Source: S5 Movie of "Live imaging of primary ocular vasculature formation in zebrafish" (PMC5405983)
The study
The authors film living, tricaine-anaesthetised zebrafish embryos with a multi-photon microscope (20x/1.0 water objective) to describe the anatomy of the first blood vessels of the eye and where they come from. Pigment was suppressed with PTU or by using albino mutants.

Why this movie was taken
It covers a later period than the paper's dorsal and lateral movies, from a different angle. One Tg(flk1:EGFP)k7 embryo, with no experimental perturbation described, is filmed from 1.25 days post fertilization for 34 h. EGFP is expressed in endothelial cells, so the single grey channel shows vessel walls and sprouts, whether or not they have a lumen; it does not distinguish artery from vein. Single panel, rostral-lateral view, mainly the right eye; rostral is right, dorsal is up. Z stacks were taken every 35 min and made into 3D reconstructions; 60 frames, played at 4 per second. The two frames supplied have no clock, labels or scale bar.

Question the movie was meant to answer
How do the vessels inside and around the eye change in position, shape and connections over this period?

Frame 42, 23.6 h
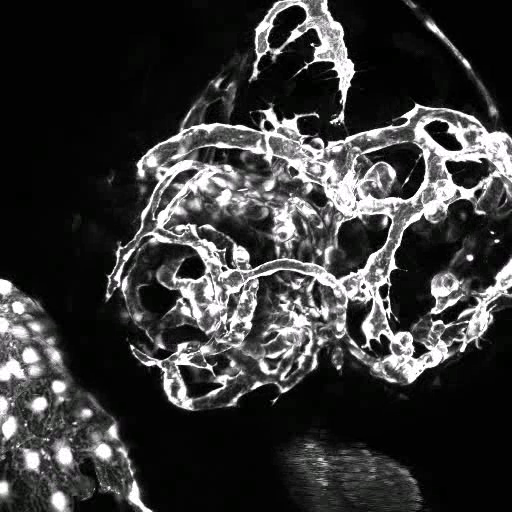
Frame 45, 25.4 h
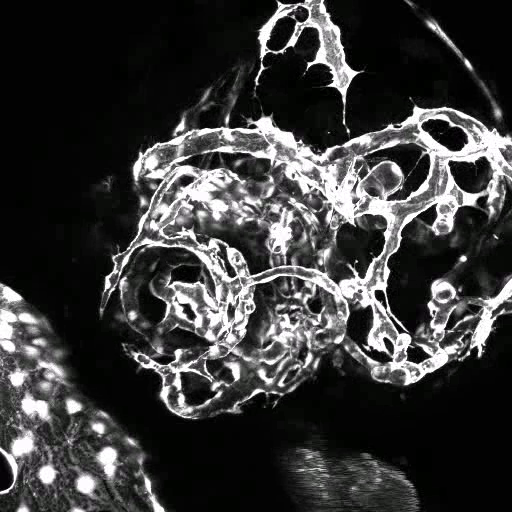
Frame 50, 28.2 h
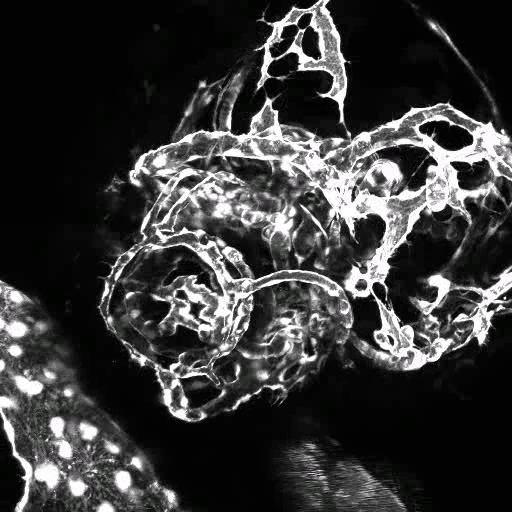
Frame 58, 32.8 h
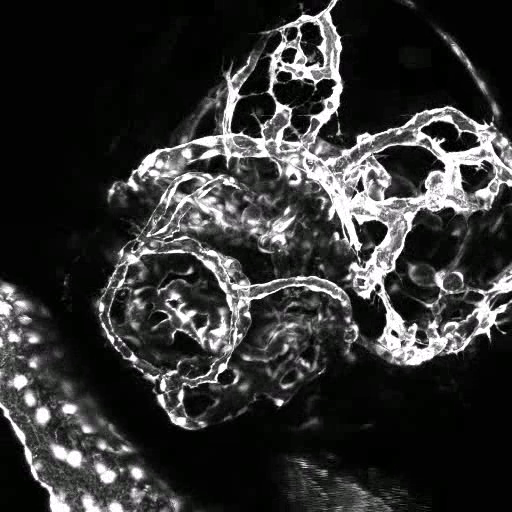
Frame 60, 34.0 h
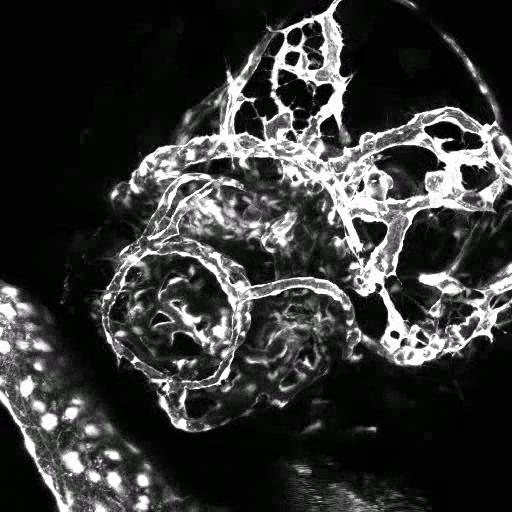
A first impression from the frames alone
Possible regrowth of a vessel along the route of the pruned dorsal carotid link. Frames: the dorsal link to the nasal radial vessel is lost by about 11.5 h, leaving a filopodial fan under the trunk. After about 23 h a bright spiky bundle at nearly the same place points ventrally. By 31.7-34.0 h it is a long, straight, stout bundle ending close to the lower interocular vessel and the nasal elbow. Known: pruning of this dorsal link is described. Inference: the route may be re-used for a second connection to a different partner, so the pruning may not be final. Depth overlap could also place a new brain or orbital vessel on the old path.

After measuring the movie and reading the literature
Late sprout descends near a pruned eye artery
In one zebrafish eye, about half a day after a short artery link is lost, a new blood-vessel sprout grows down from nearly the same spot, but in the image it reaches a different vessel rather than rebuilding the lost link.

What cannot be tested comes first: there are no z stacks, no cell tracking, no flow signal, and no other movie of this age. Everything below is one sprout in one embryo, in projection.

At the start the artery called the cranial division (CrDI) runs up the nasal edge of the eye to the large dorsal trunk. When the nasal ciliary artery (NCA) joins it, its upper part thins and breaks at about 11-11.5 h, near 41 hpf, leaving a tapering stub. This is known: Kochhan et al. describe this pruning, with collapse at 40 hpf.

The later bundle is real. From frame 43 (about 24 h) a blind-ended spiky sprout descends from crowded tissue beneath the trunk. Its tip advances 2.1-2.2 px per frame at three thresholds (R2 0.95-0.98; 1 of 14 steps backward), and the dark gap ahead closes from 40 px to none. Display changes at frames 37-38 and 45 blur its first appearance.

What does it meet? At frame 60 the brightest path to a ring-like knot at the lower end of the diagonal rostral vessel never falls below 165 grey levels; to the NCA it falls to 35. But this contrast exists only in the last three frames; at frames 48-56 the test did not favour the knot. The knot was also joined to the NCA in projection at frame 48 (150). So 'different partner' describes the end state, not the history.

The course slopes rostrally, while the lost link was near vertical. The bundle matches the deep-slice S6 movie poorly (r 0.01-0.12), as do other superficial vessels, and the old CrDI is likewise absent there. This weighs against the deep link marked by asterisks in Fig 8, though S6 signal on the bundle modestly exceeds its flanks in frames 57-60.

The best reading is ordinary angiogenesis: a late sprout closing a rostral, perhaps perinasal, loop (about 60%). Re-use of the old stub by its own cells gets 20%: the root is close, but other vessels overlap it meanwhile. S1 shows a link on both sides from trunk root to rostral arch in another embryo, but a day earlier, so it is not a repeat.

The source paper shows the bundle in Fig 7K and appears to draw it, unlabelled, in Fig 7L; the passages read do not discuss it, and S1 Fig stops at 1.5 dpf. What remains new is a later sprout near the pruned link in a single embryo. 'Pruning may not be final' is not shown.

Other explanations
(1) True re-use of the pruned CrDI stub by its own cells (about 20%). For: same root area, bright processes persist there, both poorly matched in S6, knot earlier touching the NCA in projection. Against: about 12-13 h between loss and clear descent, overlapping plexus and brain vessels at the root in frames 28-42, different slope, no tracking. (2) The paper's new connection from the dorsal PMBC branch to the aCAC beneath the CrDI (Fig 8 asterisks) (about 8%). For: same projected region; late S6 signal modestly above flanks. Against: already present at 05:50 in Fig 8C,D and drawn deep; poor texture match. (3) Rostral edge of the choroidal plexus, several sprouts overlapping (about 6%). For: fibrous parallel look. Against: crosses dark space outside the plexus. (4) Projection overlap, non-vascular fibres such as muscle, or display artefact (about 6%). For: display steps at frames 37-38 and 45. Against: steady advance at three thresholds, vessel-like brightness and filopodia. A lymphatic identity cannot be tested with this marker; the passages read in PMC10129328 describe other sites.

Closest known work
Nearest: PMC3795766 (Kochhan 2013, opened). Same: reproducible pruning of the dorsal CrDI after the NCA joins it, lumen collapse at 40 hpf, as seen here at about 41 hpf. Differs: filmed 32-48 hpf, so it stops before this sprout; no regrowth in the passages read. Left as new: only the later sprout from the same region, in one embryo. PMC5405983 (source, opened): draws the bundle unlabelled; describes a deeper connection beneath the CrDI. PMC4406013 (Kaufman 2015, opened): NRV (= NCA) joins CrDI at 31-33 hpf; no later rostral sprout in passages read. PMC3419171 (opened by keyword only): midbrain pruning; my words found no regrowth passage. PMC10129328 (opened): facial lymphatics elsewhere. Isogai 2001 atlas was not read and may name the vessel.

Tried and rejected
S6 as a plane test: S6 is heavily saturated (15-17% of pixels), so local correlations were used; the first run failed on an edge box and was repeated. A mirror bundle on the left eye: bright masses near (440,190) are confounded by rostral-arch vessels, not counted. S1's link on both sides (one side from about frame 52, both by 62) is a day earlier and viewed dorsally, not counted. S3 is saturated and ends too early. Partner test at frames 48-56 did not separate knot from NCA. Searches for olfactory-region vessels, regrowth after pruning and facial lymphatics gave no direct match.

····················

*Directions*
Transcribe, please, every line from the first line of the listing above through the line with "Question the movie was meant to answer". Keep both ends and nothing else.

*Task answer*
Source: S5 Movie of "Live imaging of primary ocular vasculature formation in zebrafish" (PMC5405983)
The study
The authors film living, tricaine-anaesthetised zebrafish embryos with a multi-photon microscope (20x/1.0 water objective) to describe the anatomy of the first blood vessels of the eye and where they come from. Pigment was suppressed with PTU or by using albino mutants.

Why this movie was taken
It covers a later period than the paper's dorsal and lateral movies, from a different angle. One Tg(flk1:EGFP)k7 embryo, with no experimental perturbation described, is filmed from 1.25 days post fertilization for 34 h. EGFP is expressed in endothelial cells, so the single grey channel shows vessel walls and sprouts, whether or not they have a lumen; it does not distinguish artery from vein. Single panel, rostral-lateral view, mainly the right eye; rostral is right, dorsal is up. Z stacks were taken every 35 min and made into 3D reconstructions; 60 frames, played at 4 per second. The two frames supplied have no clock, labels or scale bar.

Question the movie was meant to answer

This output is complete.